Thermal stability studies of sputter-deposited multilayer selective absorber coatings

Abstract

Multilayer sputtered coatings of the Al 2O 3/M/Al 2O 3/R type, where M is a semitransparent absorbing layer and R is a low emittance reflecting layer, show promise as selective absorber coatings. In this paper we describe an investigation of the thermal stability of Al 2O 3/M/Al 2O 3/R-type coatings with M layers of chromium, nickel, molybdenum, tantalum and a PtAl 2O 3 cermet, and with Al 2O 3 layers deposited by both direct r.f. sputtering of alumina and reactive sputtering of aluminum. In order to simplify the thermal stability studies, the substrates were glass plates and the R layers were made of the same metal as the M layers, except in the PtAl 2O 3 case where the R layers were chromium or platinum.
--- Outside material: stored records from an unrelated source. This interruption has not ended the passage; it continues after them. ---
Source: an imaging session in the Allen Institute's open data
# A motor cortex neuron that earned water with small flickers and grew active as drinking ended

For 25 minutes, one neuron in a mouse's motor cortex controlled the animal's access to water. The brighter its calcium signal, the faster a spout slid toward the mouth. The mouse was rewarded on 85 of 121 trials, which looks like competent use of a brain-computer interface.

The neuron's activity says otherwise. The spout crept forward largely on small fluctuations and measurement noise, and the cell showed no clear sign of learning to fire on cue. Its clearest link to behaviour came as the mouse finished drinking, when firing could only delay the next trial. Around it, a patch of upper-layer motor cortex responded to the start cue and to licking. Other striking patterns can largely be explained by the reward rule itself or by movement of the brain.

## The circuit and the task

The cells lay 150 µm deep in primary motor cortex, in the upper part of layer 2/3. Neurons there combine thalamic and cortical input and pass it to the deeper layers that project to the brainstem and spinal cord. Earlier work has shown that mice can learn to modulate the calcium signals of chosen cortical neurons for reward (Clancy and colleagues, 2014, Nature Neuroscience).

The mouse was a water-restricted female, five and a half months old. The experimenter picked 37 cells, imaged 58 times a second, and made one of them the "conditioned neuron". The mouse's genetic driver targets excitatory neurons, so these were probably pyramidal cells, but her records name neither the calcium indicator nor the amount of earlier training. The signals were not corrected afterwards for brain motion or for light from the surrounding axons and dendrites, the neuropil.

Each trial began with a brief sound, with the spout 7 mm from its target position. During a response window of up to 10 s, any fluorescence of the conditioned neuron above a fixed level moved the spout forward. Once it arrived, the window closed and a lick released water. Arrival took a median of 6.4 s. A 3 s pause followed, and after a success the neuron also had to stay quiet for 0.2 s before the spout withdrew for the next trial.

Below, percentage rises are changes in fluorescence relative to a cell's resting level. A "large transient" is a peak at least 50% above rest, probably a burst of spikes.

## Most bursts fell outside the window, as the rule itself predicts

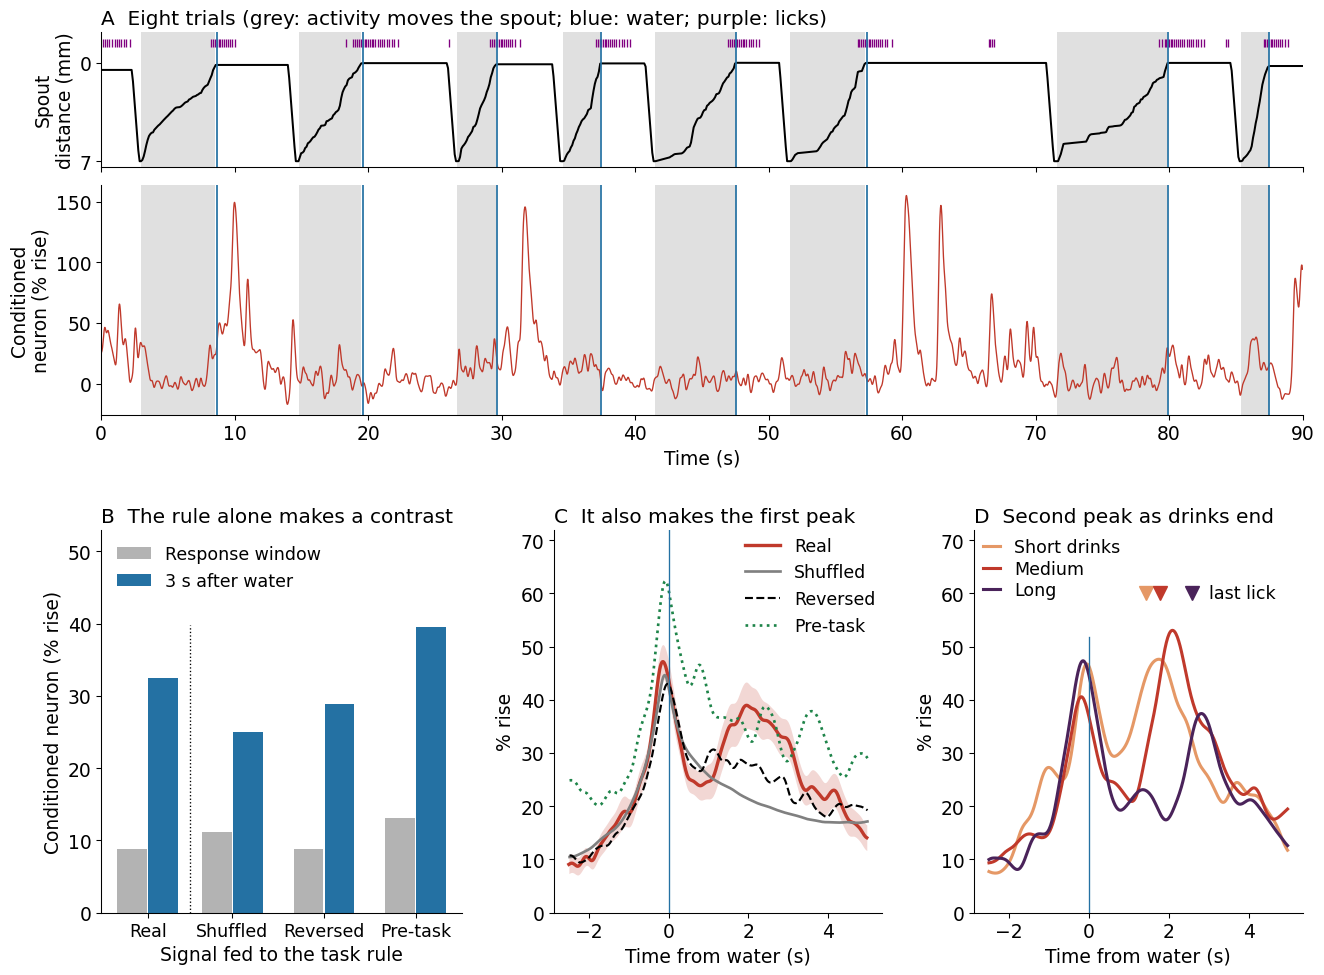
The conditioned neuron was an active cell. It produced 207 large transients, the most in the sample, where the median cell produced 24. Yet the response windows, which filled 58% of the session, contained only 61 of them. Its rate there was 4.2 per minute, against 17.7 per minute in the 3 s after water and 9.1 after a miss. In 103 s recorded before the task, it produced about 15 per minute. Its average fluorescence was 8.8% above rest in the window and 32% after water, a contrast of about 24 points.

This looks like a cell that falls silent just when it is needed, but the task tends to make a neuron with clustered bursts look that way. A quiet spell keeps the window open for up to 10 s. An active spell closes it quickly and spills into the time after water.

Fed through the same rule, the neuron's signal reversed in time gave 3.4 transients per minute in the window and 17 after water, and a contrast of 20 points. Shuffled in 4 s pieces, it gave 14 points. Even its activity from before the task, when there was no cue or reward, gave 26. The contrast therefore does not show that the cell was suppressed during the wait.

The late activity still had a cost. Waiting for the signal to settle added a median of 1.2 s after each reward, and as much as 13 s.

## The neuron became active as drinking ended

In all cases, proper selection of the coating thicknesses yielded solar absorptances equal to or greater than 0.90 and room temperature emittances of about 0.12 or less. Coatings of the basic M layer, the M layer coated with an Al 2O 3 layer, and the complete multilayer stack were subjectedj to various thermal tests in air and vacuum over the temperature range from 300 to 700°C with test periods of from 8 to about 1000 h. The diffusion barrier properties of the Al 2O 3 layers, and therefore the thermal stability of the coatings, depended primarily on the method of deposition of the Al 2O 3 layers. Thus coatings with reactively sputtered Al 2O 3 layers underwent absorptance changes in the 300–450°C range in air or vacuum. Coatings with directly r.f.-sputtered Al 2O 3 layers were stable in air to 500–600°C and in vacuum to at least 650–700°C.